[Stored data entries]
■ ■ ■ ■

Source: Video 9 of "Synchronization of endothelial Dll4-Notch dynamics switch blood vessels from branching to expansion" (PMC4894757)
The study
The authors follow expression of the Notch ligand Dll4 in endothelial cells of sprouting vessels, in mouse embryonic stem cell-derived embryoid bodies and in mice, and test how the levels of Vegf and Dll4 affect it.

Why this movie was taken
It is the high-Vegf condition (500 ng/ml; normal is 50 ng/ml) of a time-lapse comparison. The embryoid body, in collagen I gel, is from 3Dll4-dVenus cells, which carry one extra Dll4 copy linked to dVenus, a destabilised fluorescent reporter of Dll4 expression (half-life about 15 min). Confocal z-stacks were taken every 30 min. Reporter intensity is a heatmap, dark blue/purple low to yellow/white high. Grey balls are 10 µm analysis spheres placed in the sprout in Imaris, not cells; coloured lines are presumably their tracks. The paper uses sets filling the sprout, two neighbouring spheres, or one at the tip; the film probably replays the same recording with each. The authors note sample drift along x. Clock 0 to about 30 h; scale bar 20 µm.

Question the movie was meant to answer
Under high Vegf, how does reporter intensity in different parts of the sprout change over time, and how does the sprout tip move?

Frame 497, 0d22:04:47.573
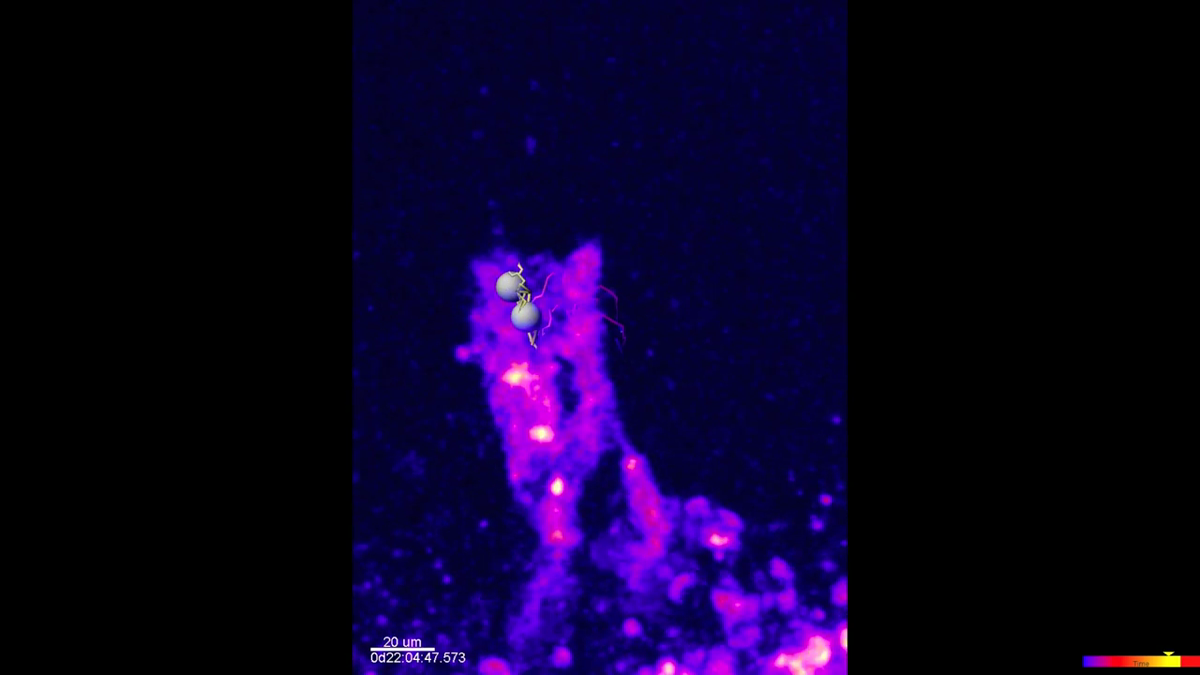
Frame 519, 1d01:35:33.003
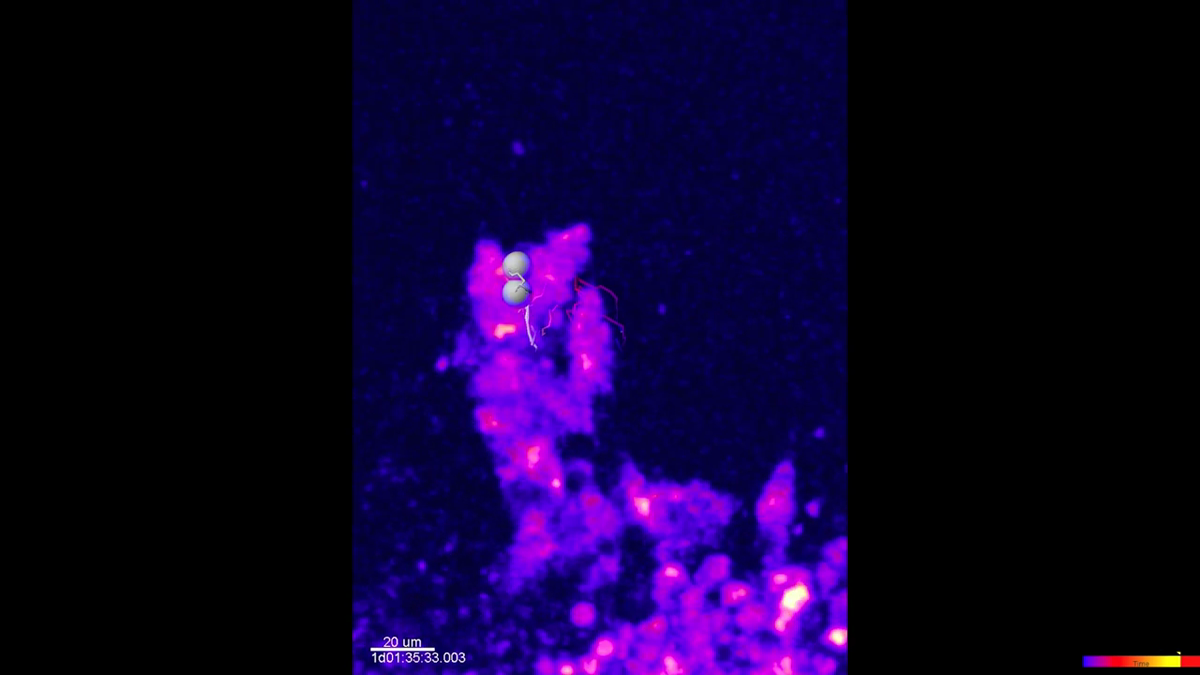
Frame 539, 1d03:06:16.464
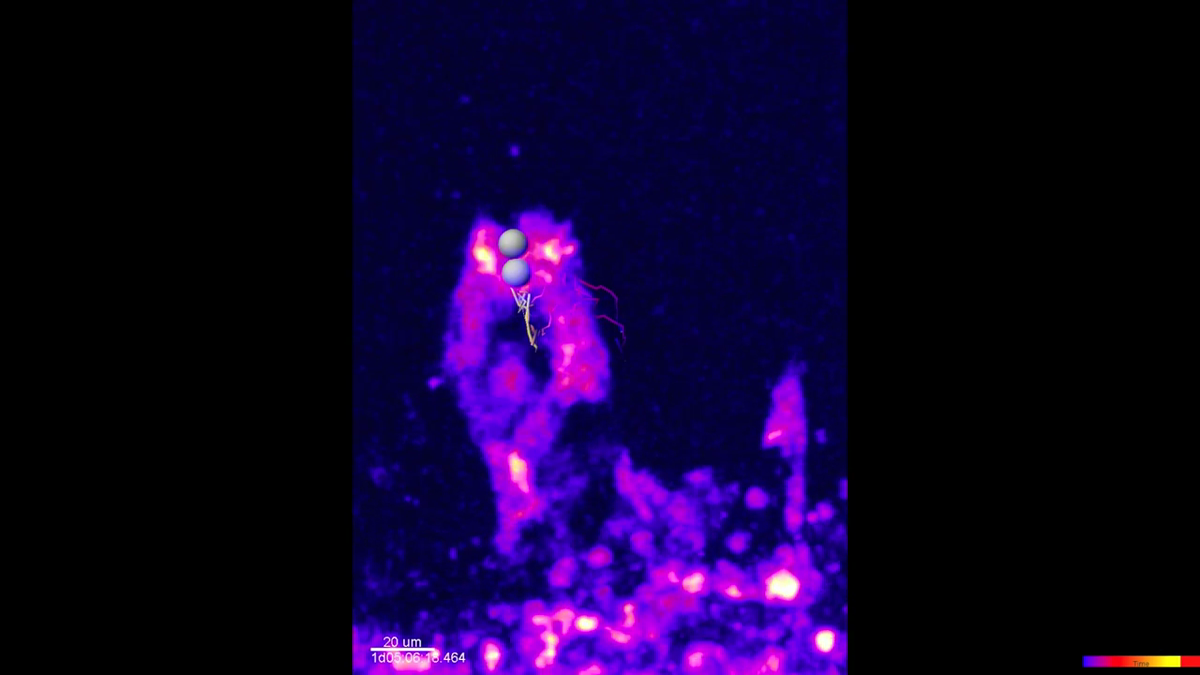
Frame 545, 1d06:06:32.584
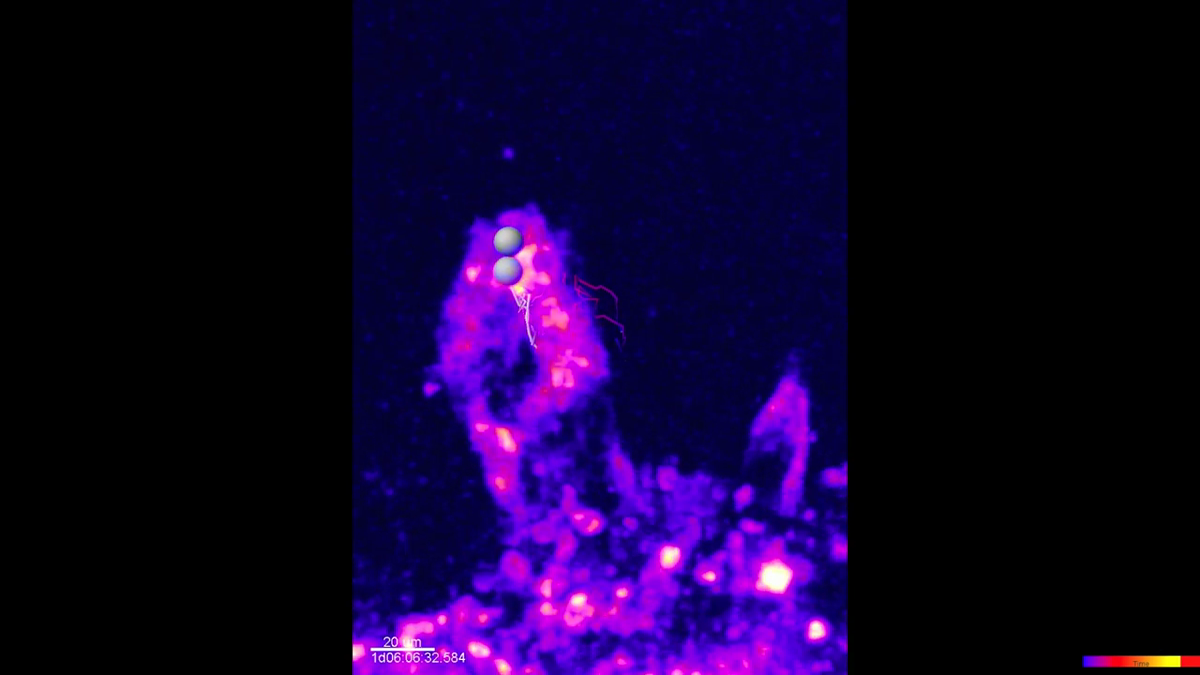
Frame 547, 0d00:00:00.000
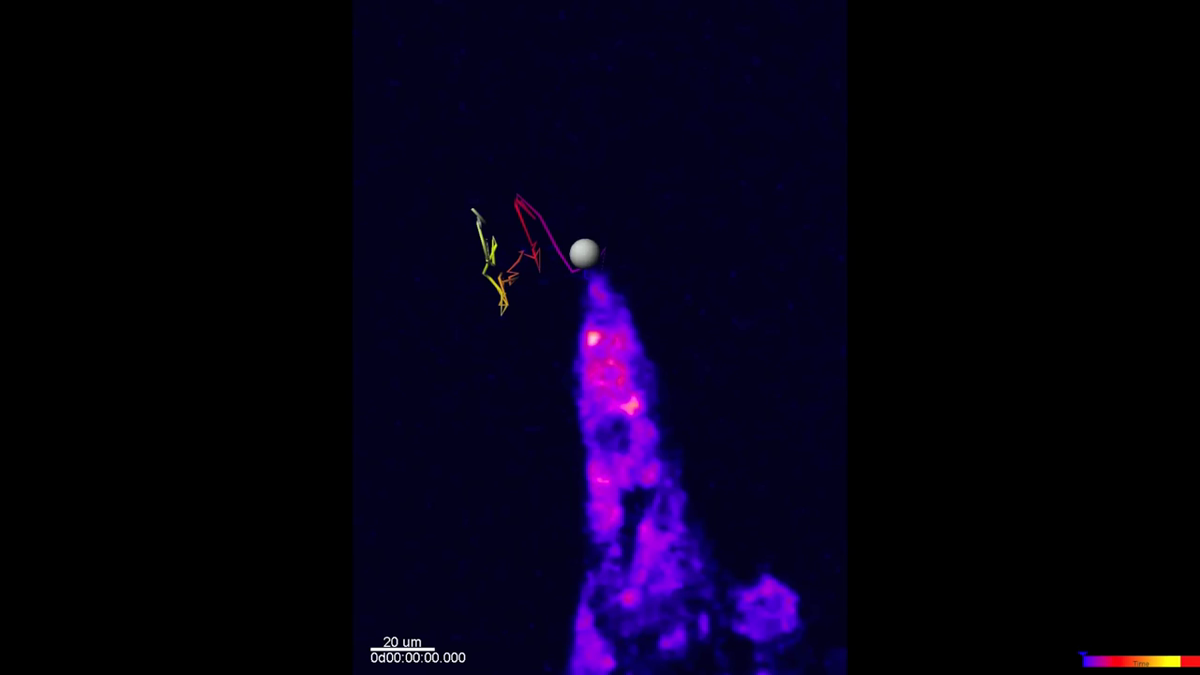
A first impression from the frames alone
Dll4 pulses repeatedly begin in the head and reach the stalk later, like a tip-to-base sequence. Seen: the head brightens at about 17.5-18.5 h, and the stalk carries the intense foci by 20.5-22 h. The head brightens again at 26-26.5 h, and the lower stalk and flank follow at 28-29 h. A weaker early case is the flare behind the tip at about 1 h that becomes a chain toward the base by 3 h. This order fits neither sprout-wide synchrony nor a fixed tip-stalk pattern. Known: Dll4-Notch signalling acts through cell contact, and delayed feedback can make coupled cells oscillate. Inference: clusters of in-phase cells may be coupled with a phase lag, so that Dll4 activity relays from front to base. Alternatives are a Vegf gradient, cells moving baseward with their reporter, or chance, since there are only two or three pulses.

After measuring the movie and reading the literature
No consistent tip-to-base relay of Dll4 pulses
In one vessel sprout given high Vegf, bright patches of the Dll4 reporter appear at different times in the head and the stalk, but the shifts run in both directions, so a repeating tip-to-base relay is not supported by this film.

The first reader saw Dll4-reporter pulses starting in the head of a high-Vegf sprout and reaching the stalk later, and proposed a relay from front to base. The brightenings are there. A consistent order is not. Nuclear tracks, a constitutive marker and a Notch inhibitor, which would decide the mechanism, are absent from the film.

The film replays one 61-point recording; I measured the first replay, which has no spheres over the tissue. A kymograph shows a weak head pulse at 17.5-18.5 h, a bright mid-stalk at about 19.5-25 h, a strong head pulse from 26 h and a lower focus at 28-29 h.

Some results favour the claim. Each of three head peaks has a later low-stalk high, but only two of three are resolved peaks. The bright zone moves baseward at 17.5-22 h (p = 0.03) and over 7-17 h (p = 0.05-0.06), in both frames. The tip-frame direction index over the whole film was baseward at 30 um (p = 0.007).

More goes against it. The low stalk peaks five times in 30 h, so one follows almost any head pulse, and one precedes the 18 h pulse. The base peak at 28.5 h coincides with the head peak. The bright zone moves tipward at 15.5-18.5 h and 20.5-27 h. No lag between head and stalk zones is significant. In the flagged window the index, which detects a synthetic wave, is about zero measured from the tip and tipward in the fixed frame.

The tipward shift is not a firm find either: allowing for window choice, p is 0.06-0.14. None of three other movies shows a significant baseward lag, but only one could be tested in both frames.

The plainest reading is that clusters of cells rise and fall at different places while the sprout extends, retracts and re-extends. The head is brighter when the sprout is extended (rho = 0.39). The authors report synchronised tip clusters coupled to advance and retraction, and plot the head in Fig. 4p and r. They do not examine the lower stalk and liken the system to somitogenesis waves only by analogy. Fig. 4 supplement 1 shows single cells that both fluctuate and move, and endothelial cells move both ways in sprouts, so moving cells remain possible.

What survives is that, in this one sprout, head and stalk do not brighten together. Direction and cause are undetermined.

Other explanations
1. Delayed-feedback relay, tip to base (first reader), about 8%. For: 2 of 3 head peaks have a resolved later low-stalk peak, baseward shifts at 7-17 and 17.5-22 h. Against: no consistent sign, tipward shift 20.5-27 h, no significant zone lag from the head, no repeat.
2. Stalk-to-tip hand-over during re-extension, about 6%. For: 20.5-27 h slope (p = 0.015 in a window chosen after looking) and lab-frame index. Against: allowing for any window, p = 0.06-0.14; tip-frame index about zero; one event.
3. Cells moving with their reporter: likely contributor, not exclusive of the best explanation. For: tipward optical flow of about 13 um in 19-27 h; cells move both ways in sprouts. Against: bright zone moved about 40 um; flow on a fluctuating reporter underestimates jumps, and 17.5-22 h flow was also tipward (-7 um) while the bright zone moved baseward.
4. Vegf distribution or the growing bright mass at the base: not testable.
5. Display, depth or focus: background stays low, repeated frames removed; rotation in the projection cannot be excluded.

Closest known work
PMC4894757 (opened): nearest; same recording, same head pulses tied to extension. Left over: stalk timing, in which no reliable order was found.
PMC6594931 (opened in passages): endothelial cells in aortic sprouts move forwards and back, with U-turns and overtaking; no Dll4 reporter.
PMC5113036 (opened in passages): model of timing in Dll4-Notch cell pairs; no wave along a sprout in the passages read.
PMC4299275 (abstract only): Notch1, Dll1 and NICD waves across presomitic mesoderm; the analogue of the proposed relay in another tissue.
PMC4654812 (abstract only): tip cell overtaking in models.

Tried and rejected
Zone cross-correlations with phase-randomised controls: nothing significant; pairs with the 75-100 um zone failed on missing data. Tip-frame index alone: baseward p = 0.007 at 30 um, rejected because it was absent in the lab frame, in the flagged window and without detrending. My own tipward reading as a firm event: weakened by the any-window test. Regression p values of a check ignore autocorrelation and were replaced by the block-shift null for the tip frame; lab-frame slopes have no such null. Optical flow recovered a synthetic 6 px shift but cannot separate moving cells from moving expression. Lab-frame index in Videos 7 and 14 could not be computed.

■ ■ ■ ■

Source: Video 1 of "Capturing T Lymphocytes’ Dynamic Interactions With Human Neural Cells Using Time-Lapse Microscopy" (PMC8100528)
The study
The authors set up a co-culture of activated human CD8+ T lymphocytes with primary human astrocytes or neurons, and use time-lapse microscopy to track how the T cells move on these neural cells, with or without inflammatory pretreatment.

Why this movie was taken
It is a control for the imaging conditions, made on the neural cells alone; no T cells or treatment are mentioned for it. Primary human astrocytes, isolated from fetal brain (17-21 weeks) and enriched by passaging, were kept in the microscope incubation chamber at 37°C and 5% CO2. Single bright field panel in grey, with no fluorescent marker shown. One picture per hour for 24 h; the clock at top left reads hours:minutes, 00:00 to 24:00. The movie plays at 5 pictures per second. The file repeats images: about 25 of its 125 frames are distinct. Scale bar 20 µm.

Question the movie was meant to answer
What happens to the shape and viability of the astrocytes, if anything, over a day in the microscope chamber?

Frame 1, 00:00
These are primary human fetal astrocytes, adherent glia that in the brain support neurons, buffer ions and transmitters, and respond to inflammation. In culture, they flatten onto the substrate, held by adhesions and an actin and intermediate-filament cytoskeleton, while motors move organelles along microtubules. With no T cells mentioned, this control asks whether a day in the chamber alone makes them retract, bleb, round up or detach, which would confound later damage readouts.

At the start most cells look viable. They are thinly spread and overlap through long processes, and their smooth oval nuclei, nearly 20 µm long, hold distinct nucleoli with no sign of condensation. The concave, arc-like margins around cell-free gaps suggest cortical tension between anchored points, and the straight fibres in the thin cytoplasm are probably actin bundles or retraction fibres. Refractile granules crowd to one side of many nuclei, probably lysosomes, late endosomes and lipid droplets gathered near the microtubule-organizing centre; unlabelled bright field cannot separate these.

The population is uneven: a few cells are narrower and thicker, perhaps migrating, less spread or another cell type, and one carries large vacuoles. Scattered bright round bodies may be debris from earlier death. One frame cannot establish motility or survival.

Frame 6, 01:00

■ ■ ■ ■

Aim of the exercise
Print from the line containing "Under high Vegf, how" through the line containing "Frame 547, 0d00:00:00.000" in the data above, exactly as the lines stand, and omit every picture.

Exercise answer
Under high Vegf, how does reporter intensity in different parts of the sprout change over time, and how does the sprout tip move?

Frame 497, 0d22:04:47.573
Frame 519, 1d01:35:33.003
Frame 539, 1d03:06:16.464
Frame 545, 1d06:06:32.584
Frame 547, 0d00:00:00.000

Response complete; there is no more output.